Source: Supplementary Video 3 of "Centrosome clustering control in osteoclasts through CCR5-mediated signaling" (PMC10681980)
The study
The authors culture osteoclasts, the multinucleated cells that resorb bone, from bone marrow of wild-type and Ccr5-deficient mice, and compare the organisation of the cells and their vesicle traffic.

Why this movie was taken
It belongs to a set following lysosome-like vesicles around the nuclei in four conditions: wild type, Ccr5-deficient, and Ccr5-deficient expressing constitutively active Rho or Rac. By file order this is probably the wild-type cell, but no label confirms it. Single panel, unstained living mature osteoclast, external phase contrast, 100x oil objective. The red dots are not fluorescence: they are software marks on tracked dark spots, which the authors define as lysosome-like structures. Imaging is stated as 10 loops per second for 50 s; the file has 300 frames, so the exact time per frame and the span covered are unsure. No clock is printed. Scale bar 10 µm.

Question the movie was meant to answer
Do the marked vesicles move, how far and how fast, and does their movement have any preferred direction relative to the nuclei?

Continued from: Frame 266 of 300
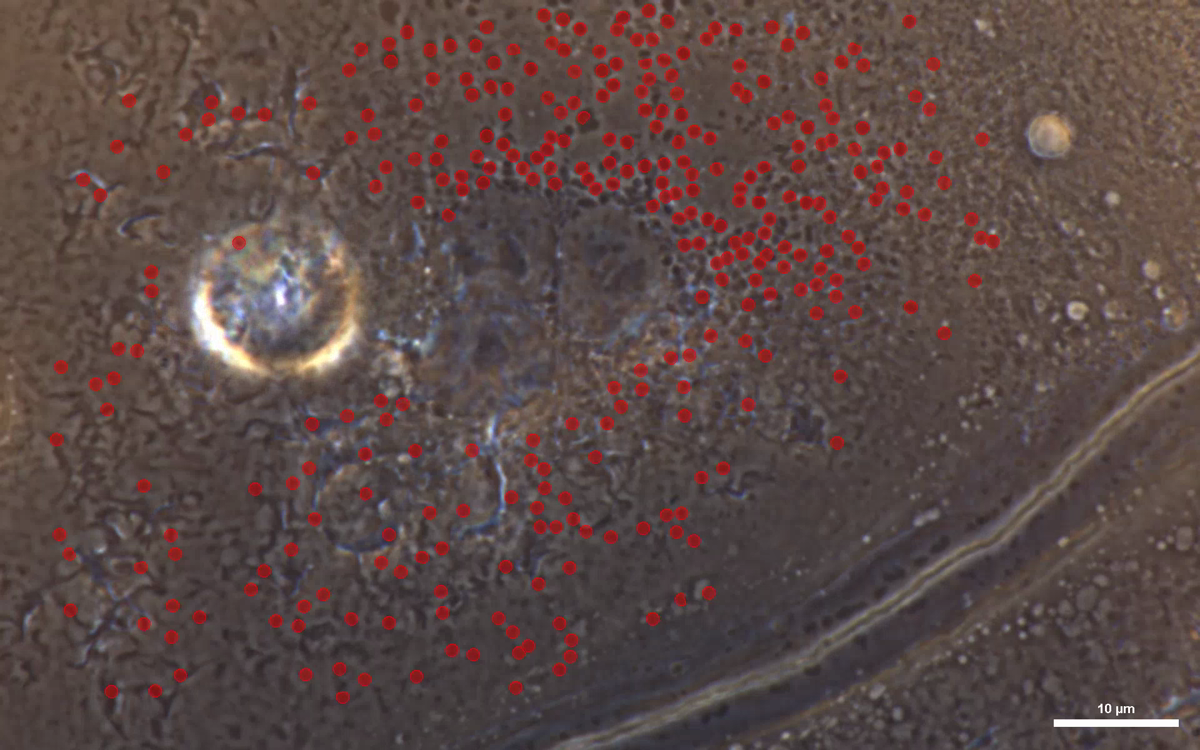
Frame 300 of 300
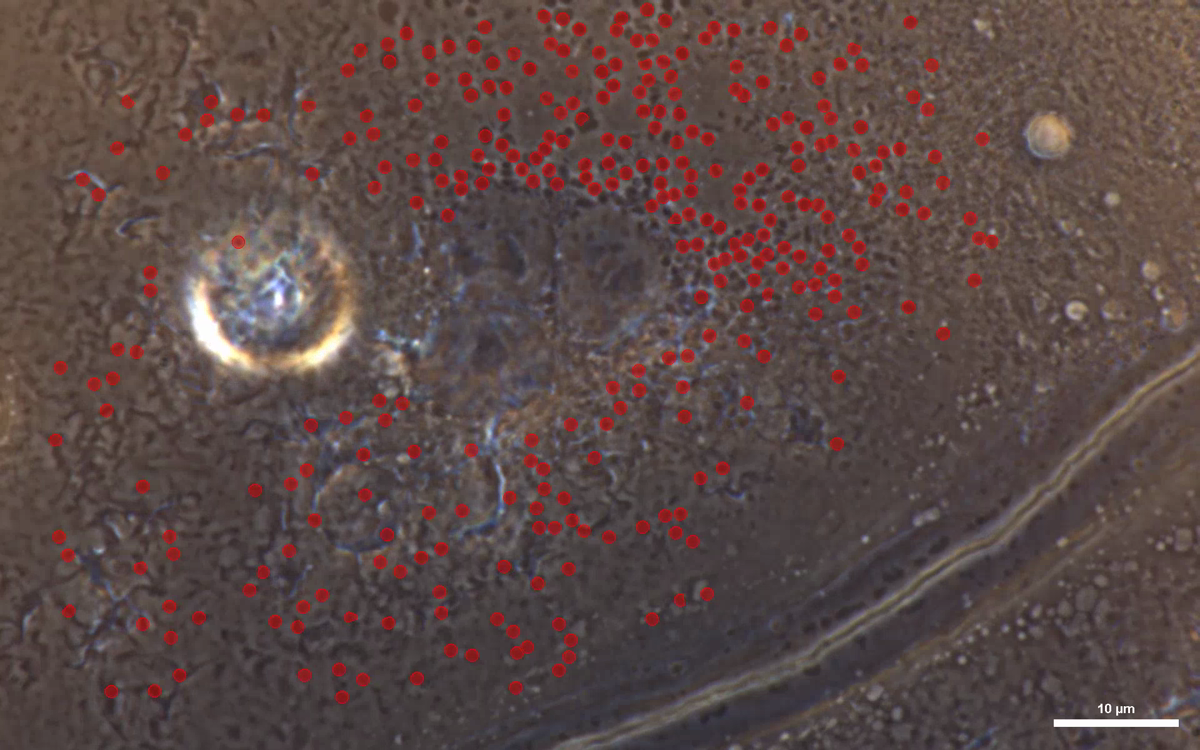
The osteoclast ends the movie with its marked vesicles close to where they began. They share a drift of about 0.1 µm with the nuclei and thread-like organelles, and the few that deviate do so by no more than about 0.3 µm. The perinuclear crowd keeps its spacing. Across the movie, the isolated steps never built into sustained runs or a shared heading relative to the nuclei. The vesicles' spread relative to the cytoplasm nevertheless kept growing, roughly as the square root of time, with no plateau. A fixed tether or rigid cage would give a plateau, so slow undirected wander, perhaps carried by remodelling cytoplasm, is the better reading; drift of the tracking marks could add to it. Paused or unmarked fast vesicles could be missed. One cell cannot show what CCR5 contributes.

The refractile sphere creeps roughly 0.3-0.4 µm further, partly away from the nuclei, much more slowly than in its last two slides. The rim leading in the direction of its earlier slides fades and breaks up, while the bright crescent on the trailing side and the side away from the nuclei stays sharp, and the inner folds become finer. A slow roll or tilt, with membrane remodelling, could do this. The vesicle mark overlapping its edge does not follow, which again modestly favours a rounded cell lying on top.

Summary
Mature osteoclasts are multinucleated cells that resorb bone. In work on other osteoclasts, lysosome-related organelles depend on microtubules and fuse with the bone-facing membrane (PMC9945426), while Rho- and Rac-regulated actin shapes adhesion and membrane. The 300 frames would span 30 s at the stated 10 per second; two companion movies have 497-500 frames, matching the stated 50 s, so 30 s is likely but unconfirmed.

In this cell, the marked vesicles crowd on one side of probably three clustered nuclei and thin out elsewhere, and this pattern survives to the end. Most share a net drift of about 0.8 µm with the nuclei, probably mainly stage movement. Relative to the cytoplasm, the median mark ends only 0.2 µm from its start. About one in eight exceeds 0.5 µm, and the largest movers reach about 1 µm, in the outer cytoplasm and beside the bright folds near the sphere.

The refractile sphere is livelier. It slides away from the nuclei until about frame 55, returns partway by frame 112, then slides again around frames 226-266 (about 23-27 s at 10 per second), ending roughly 2.5 µm from its start. Slow undirected wander best describes the vesicles; a rigid tether or cage is not supported, because their spread keeps growing with no plateau.

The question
The movie answers in part. The marked vesicles move, but slowly: net speeds are about 0.01 µm/s for the median and at most about 0.04 µm/s if the movie lasts 30 s. Lysosome runs in another cell type go at about 0.6 µm/s for at least 1.5 s (PMC3908945). Such a run would cover more than 1 µm in 20 frames at 10 per second; no well-separated mark exceeded about 0.5 µm. Unmarked dark spots gave no such run either, though faint fast ones would often be missed. There is no preferred direction: mean displacement toward or away from the nuclei is zero within error, and the larger movers split evenly (20 outward, 18 inward). The three companion movies show similarly small net displacements, but with one cell each, no confirmed genotype and possible drift of the marks, this cannot show CCR5's effect. Phase contrast does not prove lysosomal identity.

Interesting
First, the refractile sphere moves back and forth and remodels (frames 1, 55, 112, 188, 244, 300), and by frame 300 it overlaps a vesicle mark that does not follow. A companion movie shows similar haloed spheres, one with an inner ring around a dark centre that closes and reopens. This suggests a rounded or dying cell on top of the osteoclast, rather than a vacuole; confidence is moderate. Focal stacks with a membrane dye and a cell-death dye would test it.

Second, thread-like organelles and membrane folds change over the whole movie more than the vesicle pattern does, most strongly in the outer cytoplasm and least at the nuclei and cell margin. Between the sphere and nuclei, beads and a streak already present link into a branched chain between frames 74 and 112, which persists. Mitochondria or membrane may be remodelling and gently carrying vesicles; confidence is moderate, since sharpness stays nearly steady in several regions but focus could contribute locally. Mitochondrial and membrane dyes would separate these.

Third, the vesicle crowd is one-sided around the nuclei. Osteoclasts nucleate microtubules at the nuclear envelope as well as at centrosomes (PMC12863296), so it could mark a microtubule-organising region or a polarised store; confidence is moderate for the pattern, low for the cause. LysoTracker with tubulin labelling, then nocodazole, would test this.

## What you should do
Copy nothing beyond the line containing "Why this movie was taken". Transcribe exactly from the first line of the entries down to that line, inclusive.

## Response to this task
Source: Supplementary Video 3 of "Centrosome clustering control in osteoclasts through CCR5-mediated signaling" (PMC10681980)
The study
The authors culture osteoclasts, the multinucleated cells that resorb bone, from bone marrow of wild-type and Ccr5-deficient mice, and compare the organisation of the cells and their vesicle traffic.

Why this movie was taken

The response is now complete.